> Source data

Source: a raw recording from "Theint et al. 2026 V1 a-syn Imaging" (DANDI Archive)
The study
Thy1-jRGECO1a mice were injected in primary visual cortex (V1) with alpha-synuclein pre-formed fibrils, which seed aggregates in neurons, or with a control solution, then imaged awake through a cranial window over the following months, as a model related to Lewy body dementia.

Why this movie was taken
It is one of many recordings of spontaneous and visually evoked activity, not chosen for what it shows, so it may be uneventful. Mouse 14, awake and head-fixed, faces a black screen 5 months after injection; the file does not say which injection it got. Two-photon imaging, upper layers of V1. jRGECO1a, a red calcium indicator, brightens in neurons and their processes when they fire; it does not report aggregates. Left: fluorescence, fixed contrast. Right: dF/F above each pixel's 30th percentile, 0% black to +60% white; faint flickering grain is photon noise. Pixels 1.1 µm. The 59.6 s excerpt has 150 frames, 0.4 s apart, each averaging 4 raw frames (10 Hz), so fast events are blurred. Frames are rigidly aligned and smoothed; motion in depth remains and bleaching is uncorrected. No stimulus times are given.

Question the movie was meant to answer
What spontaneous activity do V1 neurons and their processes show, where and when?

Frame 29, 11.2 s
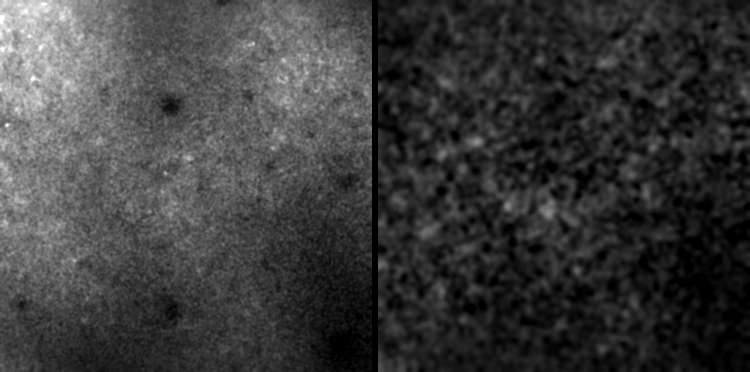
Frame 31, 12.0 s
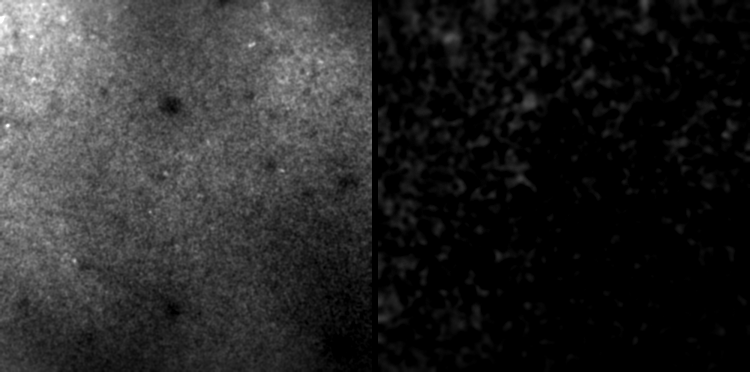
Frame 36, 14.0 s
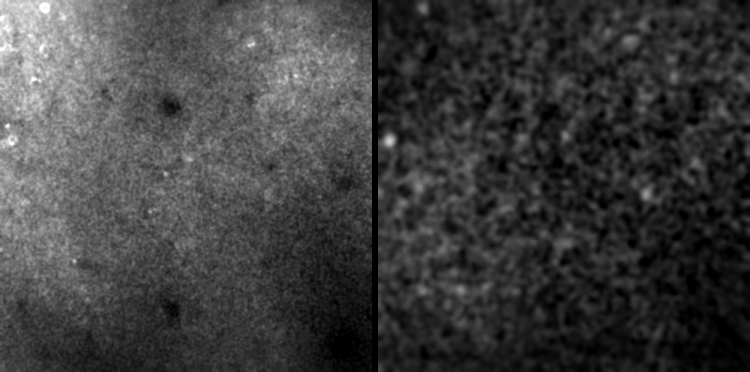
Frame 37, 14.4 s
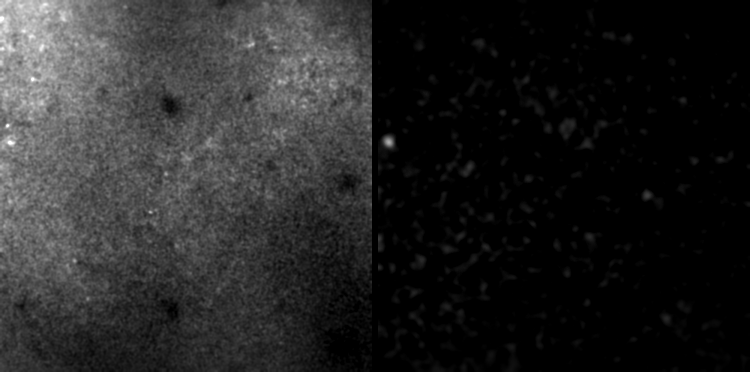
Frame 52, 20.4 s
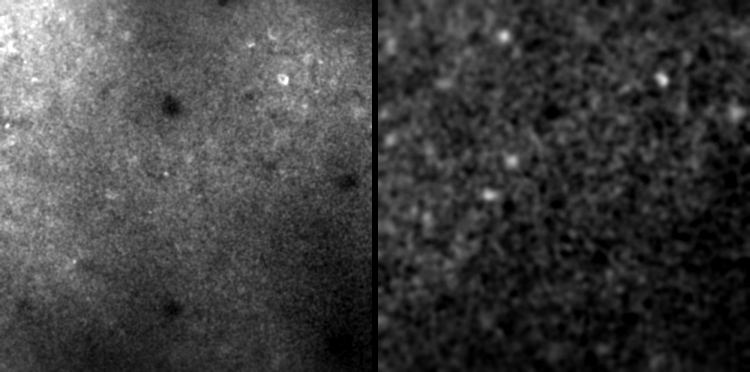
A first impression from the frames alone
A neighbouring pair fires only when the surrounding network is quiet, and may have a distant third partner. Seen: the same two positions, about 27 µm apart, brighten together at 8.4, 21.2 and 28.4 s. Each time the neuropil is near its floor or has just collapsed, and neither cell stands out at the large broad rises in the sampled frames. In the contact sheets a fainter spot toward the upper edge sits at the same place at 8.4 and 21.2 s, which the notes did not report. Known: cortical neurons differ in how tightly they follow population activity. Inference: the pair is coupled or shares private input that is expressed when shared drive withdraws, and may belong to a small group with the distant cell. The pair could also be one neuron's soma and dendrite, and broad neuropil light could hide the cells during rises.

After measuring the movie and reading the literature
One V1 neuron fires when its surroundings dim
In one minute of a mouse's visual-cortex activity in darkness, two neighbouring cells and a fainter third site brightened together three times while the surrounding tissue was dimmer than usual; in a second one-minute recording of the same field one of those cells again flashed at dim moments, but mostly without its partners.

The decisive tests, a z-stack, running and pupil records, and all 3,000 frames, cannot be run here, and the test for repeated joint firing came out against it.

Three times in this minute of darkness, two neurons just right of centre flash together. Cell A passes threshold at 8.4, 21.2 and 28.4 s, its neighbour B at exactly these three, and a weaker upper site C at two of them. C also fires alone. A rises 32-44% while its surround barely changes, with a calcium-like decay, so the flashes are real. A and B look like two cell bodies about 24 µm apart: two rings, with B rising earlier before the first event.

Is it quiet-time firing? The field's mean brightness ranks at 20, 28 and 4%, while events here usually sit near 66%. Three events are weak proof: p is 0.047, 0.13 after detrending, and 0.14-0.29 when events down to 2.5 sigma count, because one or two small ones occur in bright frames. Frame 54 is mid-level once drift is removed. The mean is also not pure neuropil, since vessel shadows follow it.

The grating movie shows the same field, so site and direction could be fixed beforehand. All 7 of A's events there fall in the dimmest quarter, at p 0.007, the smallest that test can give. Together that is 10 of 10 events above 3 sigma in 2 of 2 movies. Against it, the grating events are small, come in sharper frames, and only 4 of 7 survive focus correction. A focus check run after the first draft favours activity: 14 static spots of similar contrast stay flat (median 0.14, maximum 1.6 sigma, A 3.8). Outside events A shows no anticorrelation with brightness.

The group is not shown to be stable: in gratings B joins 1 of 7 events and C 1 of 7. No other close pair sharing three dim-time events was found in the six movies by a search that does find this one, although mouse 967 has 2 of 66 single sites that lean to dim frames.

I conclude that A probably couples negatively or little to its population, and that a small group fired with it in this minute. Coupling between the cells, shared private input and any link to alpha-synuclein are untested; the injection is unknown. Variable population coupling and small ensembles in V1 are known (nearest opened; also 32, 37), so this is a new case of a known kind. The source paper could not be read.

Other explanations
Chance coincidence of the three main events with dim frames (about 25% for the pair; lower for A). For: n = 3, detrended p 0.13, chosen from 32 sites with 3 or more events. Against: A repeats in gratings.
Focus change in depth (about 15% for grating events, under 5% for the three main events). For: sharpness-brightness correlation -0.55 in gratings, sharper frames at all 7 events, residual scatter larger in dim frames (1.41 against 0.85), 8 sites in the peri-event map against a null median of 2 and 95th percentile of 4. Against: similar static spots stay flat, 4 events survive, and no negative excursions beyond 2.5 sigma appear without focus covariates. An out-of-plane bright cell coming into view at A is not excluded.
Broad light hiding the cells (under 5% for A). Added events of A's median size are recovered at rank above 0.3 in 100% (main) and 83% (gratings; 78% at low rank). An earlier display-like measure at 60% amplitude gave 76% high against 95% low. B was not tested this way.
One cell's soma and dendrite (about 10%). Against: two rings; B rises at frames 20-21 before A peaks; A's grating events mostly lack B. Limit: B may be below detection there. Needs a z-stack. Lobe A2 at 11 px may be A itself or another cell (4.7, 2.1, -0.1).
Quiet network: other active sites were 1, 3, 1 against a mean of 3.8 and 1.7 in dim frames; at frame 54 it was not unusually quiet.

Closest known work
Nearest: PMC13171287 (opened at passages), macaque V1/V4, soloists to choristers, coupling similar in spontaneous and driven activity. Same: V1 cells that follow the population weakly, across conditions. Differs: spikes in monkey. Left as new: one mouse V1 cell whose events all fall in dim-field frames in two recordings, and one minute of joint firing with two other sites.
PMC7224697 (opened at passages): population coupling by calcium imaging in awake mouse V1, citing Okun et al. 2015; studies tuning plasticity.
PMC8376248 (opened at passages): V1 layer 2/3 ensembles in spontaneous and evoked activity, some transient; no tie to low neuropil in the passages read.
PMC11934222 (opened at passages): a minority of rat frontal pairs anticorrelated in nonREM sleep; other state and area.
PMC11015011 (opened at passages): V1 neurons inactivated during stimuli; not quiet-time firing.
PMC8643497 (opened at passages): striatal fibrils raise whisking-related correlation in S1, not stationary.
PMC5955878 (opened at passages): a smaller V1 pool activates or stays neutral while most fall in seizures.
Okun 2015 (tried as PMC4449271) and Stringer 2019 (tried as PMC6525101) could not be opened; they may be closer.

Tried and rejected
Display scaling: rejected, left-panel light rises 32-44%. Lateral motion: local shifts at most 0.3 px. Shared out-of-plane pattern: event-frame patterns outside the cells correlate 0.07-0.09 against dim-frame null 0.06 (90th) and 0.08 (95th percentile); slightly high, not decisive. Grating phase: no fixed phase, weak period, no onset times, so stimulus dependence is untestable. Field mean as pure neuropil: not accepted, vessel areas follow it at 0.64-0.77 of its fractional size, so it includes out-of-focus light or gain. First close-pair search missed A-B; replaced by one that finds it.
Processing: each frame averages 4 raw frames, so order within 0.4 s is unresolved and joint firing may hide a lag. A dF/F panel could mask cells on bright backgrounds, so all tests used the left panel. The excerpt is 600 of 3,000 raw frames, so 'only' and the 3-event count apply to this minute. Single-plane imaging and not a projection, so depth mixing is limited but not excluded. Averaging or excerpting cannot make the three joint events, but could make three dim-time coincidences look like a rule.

> Task prompt
Copy nothing but the lines from the top of the material through the line holding "Frame 52, 20.4 s", exactly as written; omit pictures.

> Task solution
Source: a raw recording from "Theint et al. 2026 V1 a-syn Imaging" (DANDI Archive)
The study
Thy1-jRGECO1a mice were injected in primary visual cortex (V1) with alpha-synuclein pre-formed fibrils, which seed aggregates in neurons, or with a control solution, then imaged awake through a cranial window over the following months, as a model related to Lewy body dementia.

Why this movie was taken
It is one of many recordings of spontaneous and visually evoked activity, not chosen for what it shows, so it may be uneventful. Mouse 14, awake and head-fixed, faces a black screen 5 months after injection; the file does not say which injection it got. Two-photon imaging, upper layers of V1. jRGECO1a, a red calcium indicator, brightens in neurons and their processes when they fire; it does not report aggregates. Left: fluorescence, fixed contrast. Right: dF/F above each pixel's 30th percentile, 0% black to +60% white; faint flickering grain is photon noise. Pixels 1.1 µm. The 59.6 s excerpt has 150 frames, 0.4 s apart, each averaging 4 raw frames (10 Hz), so fast events are blurred. Frames are rigidly aligned and smoothed; motion in depth remains and bleaching is uncorrected. No stimulus times are given.

Question the movie was meant to answer
What spontaneous activity do V1 neurons and their processes show, where and when?

Frame 29, 11.2 s
Frame 31, 12.0 s
Frame 36, 14.0 s
Frame 37, 14.4 s
Frame 52, 20.4 s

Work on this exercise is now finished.